反对者认为:第一,在我国,辩诉交易的做法目前还没有法律依据,因为它跟众多的现行诉讼制度都是相违背的。首先,按我国刑诉法规定,证明有罪的标准是案件事实清楚,证据确实充分;事实不清,证据不足,
指控的案件不能成立的,按无罪判决。但辩诉交易是只要自己承认有罪,就可以定罪,也不要求查清了,所以它既不符合我们关于有罪的证明标准,也跟我们的“疑罪从无”的原则相违背。

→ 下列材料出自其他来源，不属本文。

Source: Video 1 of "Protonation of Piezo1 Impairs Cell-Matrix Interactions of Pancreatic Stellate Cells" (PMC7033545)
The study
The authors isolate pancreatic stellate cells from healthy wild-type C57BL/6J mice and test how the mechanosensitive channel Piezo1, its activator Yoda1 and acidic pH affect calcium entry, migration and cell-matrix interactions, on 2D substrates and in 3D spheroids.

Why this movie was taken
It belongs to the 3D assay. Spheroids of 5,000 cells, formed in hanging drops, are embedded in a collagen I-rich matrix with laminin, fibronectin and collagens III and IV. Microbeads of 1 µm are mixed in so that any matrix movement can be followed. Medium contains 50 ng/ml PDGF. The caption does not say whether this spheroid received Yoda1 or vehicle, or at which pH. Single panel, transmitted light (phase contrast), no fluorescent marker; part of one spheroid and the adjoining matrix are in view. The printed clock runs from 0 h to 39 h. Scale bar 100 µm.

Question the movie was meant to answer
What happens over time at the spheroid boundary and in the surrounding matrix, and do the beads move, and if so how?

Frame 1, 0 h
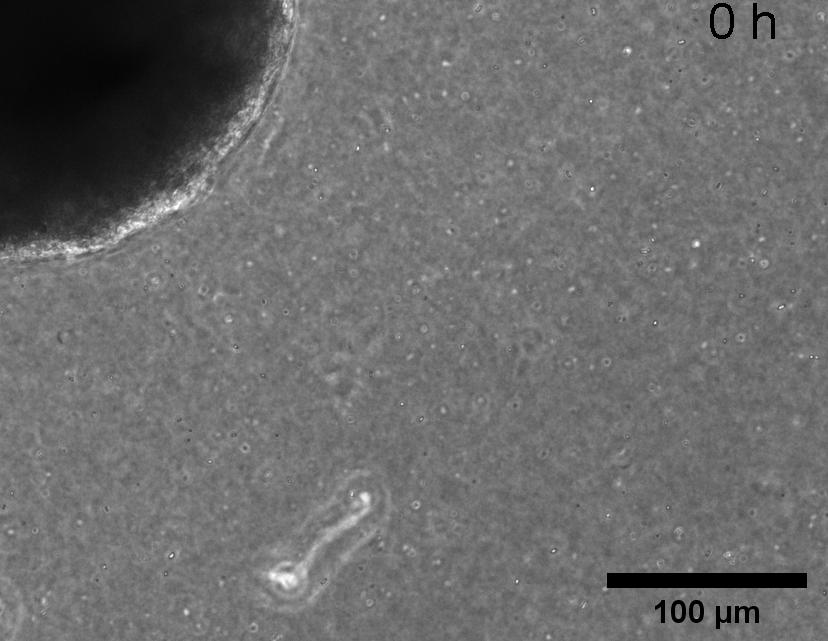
Pancreatic stellate cells are the fibroblast-like cells of the pancreas. Once activated, they become contractile, motile myofibroblasts that secrete and remodel collagen, the behaviour that drives fibrosis in pancreatitis and pancreatic cancer. Here several thousand of them cohere into a spheroid, probably through cadherin contacts and their own matrix, and PDGF in the medium should push them to migrate. To leave, a cell must extend protrusions, grip collagen, laminin or fibronectin through integrins, and pull with actomyosin. That pull should load the fibres and could open Piezo1, letting in calcium that feeds back on contraction and adhesion turnover. The beads trapped in the gel report this: traction would draw them toward the spheroid, whereas pushing or swelling would drive them away.

At 0 h the spheroid is still a closed aggregate, too thick and dense to transmit light except at its thin rim. Its margin is a smooth arc, with faint streaks lying along it, perhaps flattened surface cells, and no clear protrusions entering the gel. The beads are scattered without obvious alignment, so no matrix strain is evident yet, though only their later displacement can test that. The isolated elongated body, about 60 µm long, may be a lone stellate cell or a fibre.

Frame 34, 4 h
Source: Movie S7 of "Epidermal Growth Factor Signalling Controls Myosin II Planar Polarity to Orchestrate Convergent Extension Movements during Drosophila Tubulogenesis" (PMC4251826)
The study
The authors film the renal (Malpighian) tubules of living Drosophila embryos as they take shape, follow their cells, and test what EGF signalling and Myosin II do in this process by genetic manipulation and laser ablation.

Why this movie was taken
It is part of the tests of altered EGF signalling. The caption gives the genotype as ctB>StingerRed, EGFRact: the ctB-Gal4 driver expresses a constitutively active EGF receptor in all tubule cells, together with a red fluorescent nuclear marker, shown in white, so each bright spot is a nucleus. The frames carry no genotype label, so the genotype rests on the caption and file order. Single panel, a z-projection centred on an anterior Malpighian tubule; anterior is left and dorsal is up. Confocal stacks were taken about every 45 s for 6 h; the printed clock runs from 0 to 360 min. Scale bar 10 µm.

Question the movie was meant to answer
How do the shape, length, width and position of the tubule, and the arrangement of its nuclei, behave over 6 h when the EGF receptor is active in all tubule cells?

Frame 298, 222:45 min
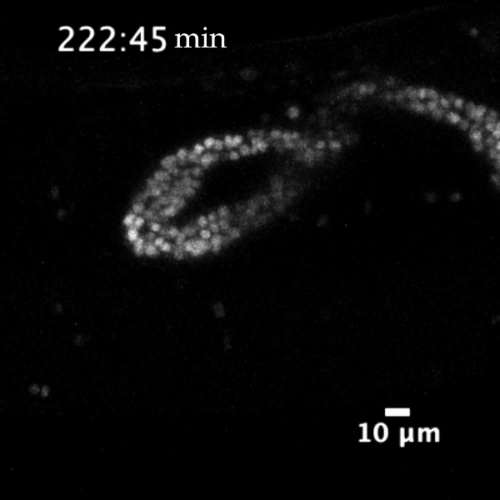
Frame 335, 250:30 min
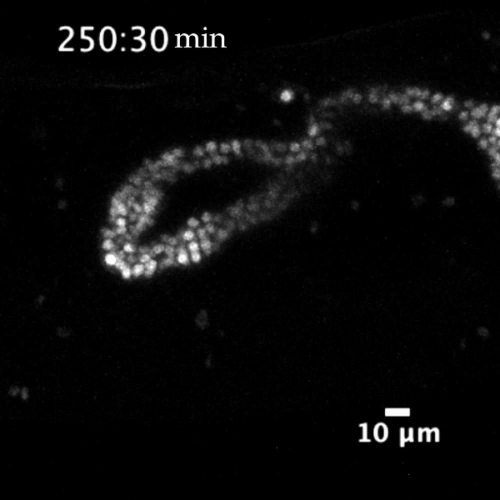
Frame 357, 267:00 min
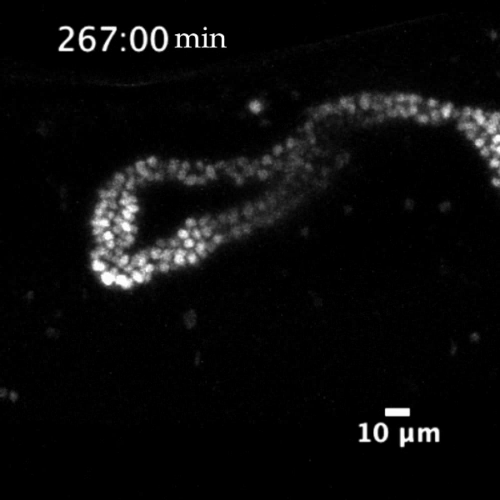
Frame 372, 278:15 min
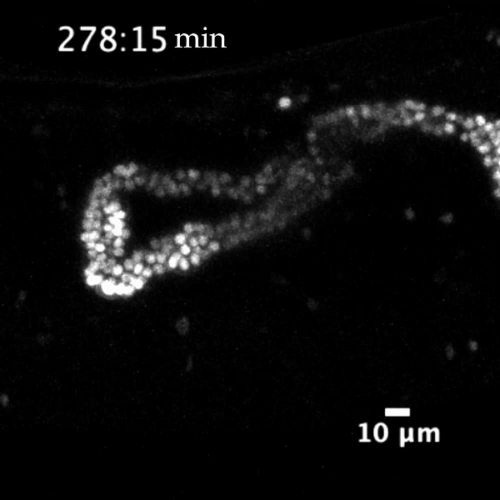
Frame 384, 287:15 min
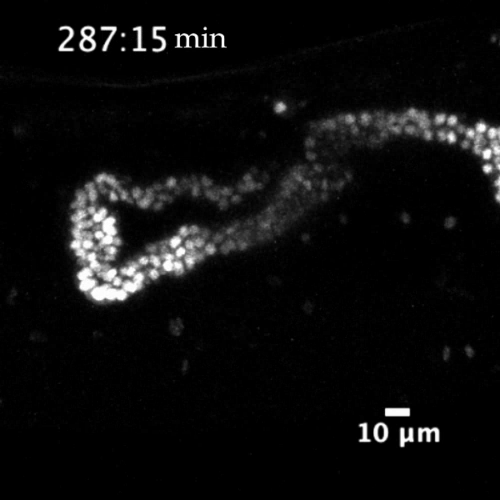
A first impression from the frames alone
The distal end holds beside a second tube, then slips free and the limb slides forward and buckles. Seen: from about 216 to 256 min the distal end rises in a narrow file to the anterior face of the posterior tube. By 278-288 min it is separate and has slid forward, and the limb becomes wavy. The posterior tube's face hardly moves during the release. Established: normal tip cells grip alary muscles, release and recoil. Inference: this is a grip-and-release event, but the visible contact is with another tube, so the hold could be an abnormal tubule-to-tubule adhesion and not a muscle attachment. The projection cannot separate contact from overlap.

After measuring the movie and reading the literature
Stubby kidney tubule's tip stalls, then slides forward
In one fly embryo whose kidney tubule has EGF signalling switched on everywhere, the tubule's far end lags for about half an hour and then slides about 25 micrometres forward, much as normal tubule tips do when they let go of one small muscle and move to the next; what held it was not visible, and nothing shows that it was stuck to the neighbouring tubule.

The anterior renal tubule of the fly grows as a loop: its kink leads forward and its distal end lags as a tether. The first reader saw the far end of an EGFR-activated tubule wait beside a second tubule, slip free and slide, and asked whether it had been stuck to that tubule.

What cannot be tested comes first. The film has no z-slices and no label for tip cell or muscle, and there is one EGFRact embryo. What held the end is therefore inferred.

The event itself is real, once in one tubule. After swinging dorsally, the end stalls from about 232 to 261 min. It first drifts with its neighbours, then creeps. At 261 min its separation speed from the posterior tubule rises from 0.25 to 1.0 µm/min. In 27 min it goes 25 µm forward and 21 µm ventrally, about half of the ventral part shared with sinking neighbours. Fitted separately, the kink speeds up at the same moment and slows when the slide ends. The limb shortens by about 15 µm and looks wavy. A restraint giving way would look like this. A second pause is possible, but the tip is dim by then.

Was the restraint the neighbouring tubule? Little points there. In the control movie the tip also lies within 4-9 µm of the posterior tubule in projection, dwells, and advances 22.6 µm. In the dominant-negative movie it also withdraws from beside that tubule, by eye only; my tracker failed there. When the end lets go, the posterior tubule does not spring back: its small change in forward speed is shared by the limb junction and a free nucleus. Much of the apparent bridge of nuclei stays with the posterior tubule.

The published normal behaviour fits better. Wild-type tip cells hold successive alary muscles for about 30 min, then detach, recoil forward and rebind over about 25 min (PMC3898071). The 29 and 27 min here are similar, though the first depends on where I started the hold. Some results count against too close a match: the control tip breaks away about 30 min earlier and moves at half the speed, and its kink does not speed up. Drag without a discrete grip remains possible.

The source paper mentions tip-cell tethering but, in the text and figures I opened, does not describe this event; its reconstruction stops at 241:30, before release. This is a known kind of behaviour in a genotype where I found no report of it. Filming several EGFRact embryos with labelled alary muscles and tip cells would settle it.

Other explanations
(a) Abnormal adhesion to the posterior tubule, 0.10. For: projected nearest-nucleus gap about 5-7 µm in the hold. Against: control gaps are 4-9 µm over frames 318-366; the posterior tubule shows no recoil of its own at release (its slowing in x is shared by junction and free nucleus); sharp tip nuclei cross over the blurred junction as they slide; much of the apparent file on the posterior face stays with that tube. Tip nuclei are about 3 times brighter than the face nuclei beside them (127 against 40), which is weak evidence for different depth. (b) No discrete grip; drag, elongation and a faster-pulling kink explain stall and slide, 0.17. For: the tip moves with its neighbours in 310-328 and creeps from 328; the slide is steady; control kink does not accelerate. Against: sharp break, shared in time by tip and kink but not by neighbours. (c) Ventral sinking of the gut or embryo roll, 0.02: neighbours sink but do not go forward. (d) A bright wandering cell dislodges the tip, 0.01: it leaves by frame 330, about 20 frames before release.

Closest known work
PMC3898071 (opened) is nearest: wild-type anterior tip cells bind A5/A6, then A4/A5, then A3/A4 alary muscles, hold about 30 min, deform the muscle, recoil forward and rebind over about 25 min; detachment attributed to forward traction. Same: stall, forward slide, similar durations. Differs: muscles labelled; wild type and numb, cv-c, integrin and other manipulations; I found no constitutively active EGFR in the passages read. Left as new: one such stall-and-slide in an EGFRact tubule, with the kink speeding up as the end lets go. PMC10822924 (opened): review restating sequential adhesion. PMC4251826 (source, opened): tethering mentioned only. PMC2941037 (abstract only): BMP guidance. Searches for contact between tubules and for EGFR activation and tip anchorage returned no matching report.

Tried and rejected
A patch on the posterior tube's face seemed to move with the tip, but its window held the tip nuclei; replaced by a patch away from the tip and a face column tracked only after separation. A centreline ripple measure was discarded: it fell as the visible waviness rose, because it mixed loop and limb; waviness is therefore by eye. x-kymographs were too crowded. The control tip link drifts after about frame 440 and was used only to 406. The EGFR-DN tip track failed: the overlay shows it off the tip in most frames, so its fit is not used. An earlier control dwell (222-254) and advance is weaker (SSE ratio 0.52 against 0.21).

另外,按照我国举证责任的规定,公诉方有责任证明被告有罪,但辩诉交易则使公诉方淡化、减轻、推卸了自己的举证责任。第二,现在的司法职业环境、法律职业者的素质都不能适应辩诉交易制度的要求。如果实行辩诉交易,肯定赋予司法职业者更大的自由裁量权。在没有有效的机制制约的情况下,新的腐败难免乘虚而入,必将也会产生像基金黑幕、黑哨事件等所谓的辩诉交易的黑幕。如果权衡利弊后发现一种制度的实行无助于巩固和深化已取得的司法改革成果,那么,即使它再有效率,我们依然要对它说“不”。第三,其实辩诉交易在美国也一直存在争议,原因之一是被害人的利益被忽视了,它实际上是检察官和辩护律师在进行交易,没有将被害人拉入到交易当中去,被害人的愿望通常不能得到体现。
不难发现,争论的焦点是公平与效率的问题。公平与效率是法院审理案件一直坚持的原则。对于公平,我们原来更多的是注重实体上的公平,也就是说追求对罪犯处理的结果一定要是最公正的。对程序上的公平,最开始并不太重视,程序的公平和实体的公平摆的位置并不是平等的。但经过多年的实践,程序公平才得到相当的重视。至于效率问题,“迟到的正义就是非正义”,所以办案要讲究效率。在司法资源有限的情况下,我们要采取各种措施来合理地运用这些资源提高效率。虽然案件呈逐年上升的趋势,法院的压力越来越大,但案件还是按严格程序处理,不该省的程序不能省。